多少次在睡前輕叩心扉:生活是什麼?是生命和活力的理解麼?還是紅塵過客的一次旅行?是男人商場酒杯的碰撞?還是巧婦手裏的鍋碗瓢盆?一次次詰問之後我發現自己什麼都不是,卻把倔強的脖頸套進生活的枷犁。既食人間煙火,必經風霜雨雪,再簡單不過的道理,隻是常常深陷來自骨子裏的那份多愁善感而無法自拔。
每個人都會帶著這樣或那樣的困惑走過生命的暖春盛夏,甚至有些到生命終結之日也不能釋然。因為如此,我們便總是站在冬季的門檻上眺望春季,在酷熱的時候開始懷念秋的涼爽,在秋的蕭條中又想念春的柔媚,周而複始。
如沙漏般逝去的日子時刻在提醒我,曾經為我撐起一片沒有委屈的天空的人永遠的走了,再也沒有人願意為我擋住焦灼的陽光。是的,記憶的傷疤流著殷紅的血液,每每在夜深人靜時想要舔舐包紮,卻越加疼痛。鐫心銘骨的痛,隻為一生一世的親情。一把黃土地距離竟然如此遙遠?每一次想起都恨不得把自己撕成碎片。曾恨極了酒精入口穿腸時的辛辣,卻毒癮般愛上那徹底的醉。醉了,無欲無求、無愧無恨,隻是沉沉地睡去,不必像在半醒半醉時踩著迷離的腳步拾起一塊破碎的布條,便當做昂貴的綾羅綢緞來修補破碎的心門。痛抹滅不了我對親情的眷戀,黑色的2007、2008年,耗盡所有的勇氣與毅力才趟過青春的沼澤地。
青春是美好的,我願意一輩子都與青春糾纏不清,我的文字裏時時刻刻都寫滿青春的字眼,即使我清楚地知道自己的青春正在鍵盤劈裏啪啦的敲打聲中逝去。
二十幾年歲月,已證明我不是天之驕子,每一道幸福的城牆都要自己親手構造,又何必指望別人帶來幸福?縱使我沒有驕人的容貌、傲人的才氣,我還是會為這份卑微的幸福踽踽獨行在茫茫天宇。
普通如我,衣著淡雅深居陋室不聞影星豔史,啜飲淡味花茶不問他人風花雪月。翹盼一把明亮的鑰匙,開啟我鏽蝕的窗,翹盼一把鋒利的刀,鐫刻一份真實給自己。

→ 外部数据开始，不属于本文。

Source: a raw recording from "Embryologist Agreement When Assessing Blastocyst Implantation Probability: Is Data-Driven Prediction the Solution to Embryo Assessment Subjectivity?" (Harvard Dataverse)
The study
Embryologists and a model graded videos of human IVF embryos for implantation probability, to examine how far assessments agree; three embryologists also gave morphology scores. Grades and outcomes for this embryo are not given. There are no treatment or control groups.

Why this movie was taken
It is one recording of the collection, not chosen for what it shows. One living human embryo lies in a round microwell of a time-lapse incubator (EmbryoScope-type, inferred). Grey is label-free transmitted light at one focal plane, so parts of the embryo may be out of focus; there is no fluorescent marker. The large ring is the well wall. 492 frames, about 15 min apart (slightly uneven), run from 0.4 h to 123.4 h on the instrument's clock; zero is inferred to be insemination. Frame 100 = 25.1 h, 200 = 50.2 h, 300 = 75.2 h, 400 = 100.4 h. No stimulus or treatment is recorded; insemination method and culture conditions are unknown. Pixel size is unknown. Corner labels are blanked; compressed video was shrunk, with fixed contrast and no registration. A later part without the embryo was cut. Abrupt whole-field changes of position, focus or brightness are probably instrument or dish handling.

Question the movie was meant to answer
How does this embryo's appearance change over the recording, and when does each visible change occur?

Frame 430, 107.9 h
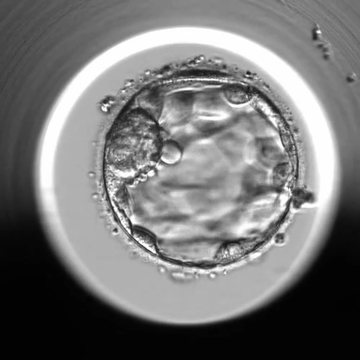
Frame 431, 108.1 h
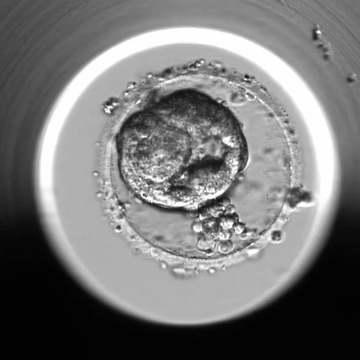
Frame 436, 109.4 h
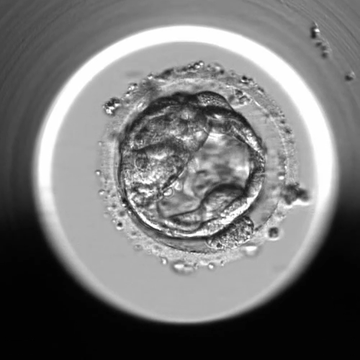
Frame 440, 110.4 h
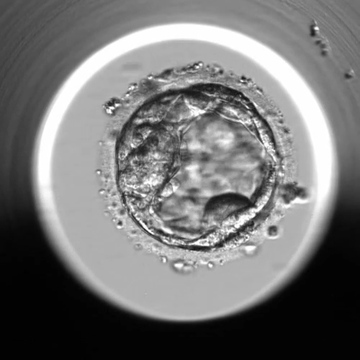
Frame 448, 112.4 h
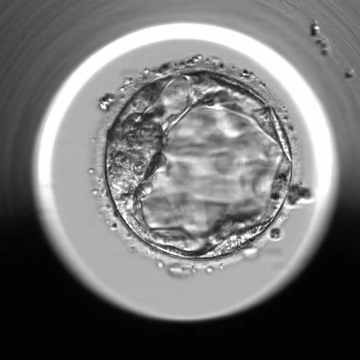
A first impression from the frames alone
One wall site hosts strip retraction, an exposed external body, a persistent dome and then inward loss of a cell. Seen: a granular strip draws into a rounded body in the lower wall by 107.9 h. At 108.1 h the collapse exposes a vesicle-covered body nearby. From about 109 h a wall cell domes into the cavity close to that body; it crumples at 112.4 h, rounds up by 112.6-113.6 h and detaches at 115.4-115.6 h. Inference: this may be one story, with a local junction failure followed by sealing and elimination of the damaged cell toward the fluid. In other epithelia, neighbours can expel injured cells without opening the barrier. The extruding cell would then mark the leak site. The notes treat collapse and extrusion mostly as separate events.

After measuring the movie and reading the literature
One wall site loses two cells, opposite ways
In one human IVF embryo, a very flat stretch of outer wall balled up within 15 minutes just before the fluid-filled cavity collapsed, a cell-sized blebbing body then lay outside the wall at that spot, and about four hours later a separate wall cell at about the same spot rounded up and was shed into the cavity.

The tests that would prove the idea cannot be run: there is no fluid tracer, junction label, second focal plane or faster sampling. The full sequence was seen in 1 embryo and in 0 of 3 other movies, only one of which was a fair test. What follows is a case description.

An expanded human blastocyst is a bag of fluid with a wall one cell thick. Up to 107.6 h the lower right wall in focus is an unusually long, thin layer spanning about 90 degrees. In the next frame it is gone from most of that span and a granular dome stands there, just as the growing wall first shrinks. The image change is concentrated at 0-90 degrees while zona sharpness hardly alters, so focus is not the reason. Fifteen minutes later the embryo has collapsed. A cluster of blebs lies outside the wall at the dome's angle; within about an hour it is a smooth body the size of a cell.

The inward loss is also real. A wall cell domes into the cavity, crumples at 112.6 h, rounds, stands on a narrow foot and floats free at 115.6 h. The angles overlap: retracted body about 48-82 degrees, outside body about 45-84, dome about 35-85, rounding cell about 50-90. Well drift is at most 0.3 pixel and in-plane rotation about 10-15 degrees. But the dome is already there at 108.1 h beside the outside body. They are different objects, so the idea that the leaking cell was pushed into the fluid needs changing: apparently two cells left one site in opposite directions.

Several results weigh against a simple story. A neighbouring cell at 0-22 degrees changed in the same interval, and a bleb near the inner cell mass appeared one frame earlier. Few wall cells lie in focus, so matching angles are not rare. In KWGY_765, rounded wall cells are seen at or before two contractions, but neither left a cell outside or shed one inward. The leak, the cell's identity across the collapse, and cause remain inferred.

The record does not mention this and the source paper could not be found. Collapse with suspected junction failure is known, as are cells outside blastocysts and, rarely, trophectoderm cells moving inward. I found no paper following one wall site through all these steps. A bolder reading, that the expelled cell re-entered the wall, is not excluded but optics may explain it. A membrane label with a fluid tracer would decide.

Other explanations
1. Mitotic rounding of the flat cell began the leak (about 30%; compatible with the best explanation). For: flat-to-round within 15 min; published mural mitosis about 51 min; rounded wall cells at or before 2 of 2 contractions in KWGY_765. Against: no clear division of the external body at 431-436.
2. The external body was an older excluded cell squeezed under the zona and exposed by collapse (about 25%). For: it could have been part of the granular strip. Against: at 400-429 the strip looks like one smooth layer tapering at both ends, and it balled up before full collapse.
3. Coincidence of the later inward loss (about 40%). For: few wall cells lie in the focal plane (about ten or fewer by eye), so a match within 15 deg is not rare; depth unknown. Against: overlap survives registration.
4. Leak elsewhere, the strip retracting as its first consequence (about 35%). For: the 0-22 deg cell changes at the same time and an inner-cell-mass bleb appears at 429. Against: at 430 radius had fallen only 1.5 px and most of the wall was little changed.
5. Artefact of drift, focus or splicing (under 3%): checks.
These overlap and do not sum to 100%.

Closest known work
Nearest opened: PMC7813684, bovine; over 42% of expanded blastocysts have cells or fragments outside, about 37% of extruded cells TUNEL-negative. Same: cells outside an expanded wall. Differs: fixed material, no live event.
PMC10546075 (opened): meta-analysis of human spontaneous collapse; mechanism unclear, cites compromised trophectoderm cells or junctions. Same: collapse. Differs: no cell followed in passages read.
PMC6993169 (opened): collapse in EmbryoScope movies; suggests gap-junction failure. Differs: no leak site or cell loss in passages read.
PMC10310642 (opened): cells or debris left in the human zona, mostly chromosomally abnormal. Differs: collected at hatching, origin not watched.
PMC7618924 (opened): live human blastocysts; growth-collapse cycles, mitotic timing, rare trophectoderm cells moving inward. Differs: no link between collapse site and lost cell in passages read.
PMC13059644 (opened): collapse correlates with fragmentation per embryo. Differs: no position within an embryo.
PMC10482390 (not opened; abstract opening only): two-way cell extrusion in Xenopus skin.
Mouse work tying trophectoderm mitosis to cavity leakage is recalled from memory and was not found; a lead only.
Left as new: one live human case in which strip loss, collapse, an outside cell and a later inward loss share one wall site.

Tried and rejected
Registration on well debris: drift negligible. Local control by sector: change at 429-430 concentrated at 0-90 deg, but includes a second cell. Radial kymographs at five angles: wall edge reaches the zona near frame 444; cell layers not separable afterwards. Texture-mask area for collapse size: failed on expanded frames, not used. Frame-difference peaks: flagged 431 in the main movie and 534 and 547 in KWGY_765, all visible contractions; no expanded-blastocyst collapse found in the other two in the frames viewed. The reading that dome and external body are one was rejected because both are visible at 431-440. Not runnable: leak position, junctions, cell identity across 430-431, depth, out-of-plane rotation, and clustering across the 143 movies.

正如同桌所說,正確對待生離死別,雖然我不讚成他的命中注定之說法。但我已發現,人生就是這麼回事:有些人,有些事,無論怎樣竭盡全力都是留不住的,就像無論岸邊的奇花異草怎樣的美麗芬芳,也留不住江河追尋大海的步伐。隻要盡力了,又何須自哀自憐、長籲短歎呢?該來的終會來,該去的也終會去,起起伏伏便是人生。活著的時候認真生活、努力工作、真誠待人,少點抱怨。
與其為被雨淋成落湯雞而煩惱,何不在人生之路備一把遮雨蔽惱的傘?既然不能改變生老病死的定律,何不從現在開始珍惜身邊的一切?既然害怕車禍的恐懼,何不在下次過馬路時小心翼翼?既然如此討厭雨天,何不在雨天換一身色澤亮麗的衣服?既然不能選擇自己的出身,就努力改變自己的命運!這一切做到了,待時間老人拄著拐杖來到夕陽身旁時,你會驚喜地發現,自己生如夏花之燦爛,死如秋葉之靜美。即便不是,也是死而無憾!
七月,為自己虛構一場雪
沒事的時候,仍然喜歡立窗前。任意識在七月的風裏穿梭來往。
一直喜歡夏,是因為自己一直喜歡水,我一切美好的記憶都鋪在家門口的那條河床裏。
此去經年,我想,再也沒那般好時光了。
去年春節回家的時候,再去小河,河床早就沒了碧綠,隻剩滄桑,到處漂著腐爛的味道,感覺時光瞬間老去。
然則,那河確實是曾經的那條小河。小河沒錯,我也沒記錯,那到底是誰錯了呢?
七月的天空,是盡致的藍,藍得有些肆虐。
我開懷念,冬天那灰蒙蒙的天來。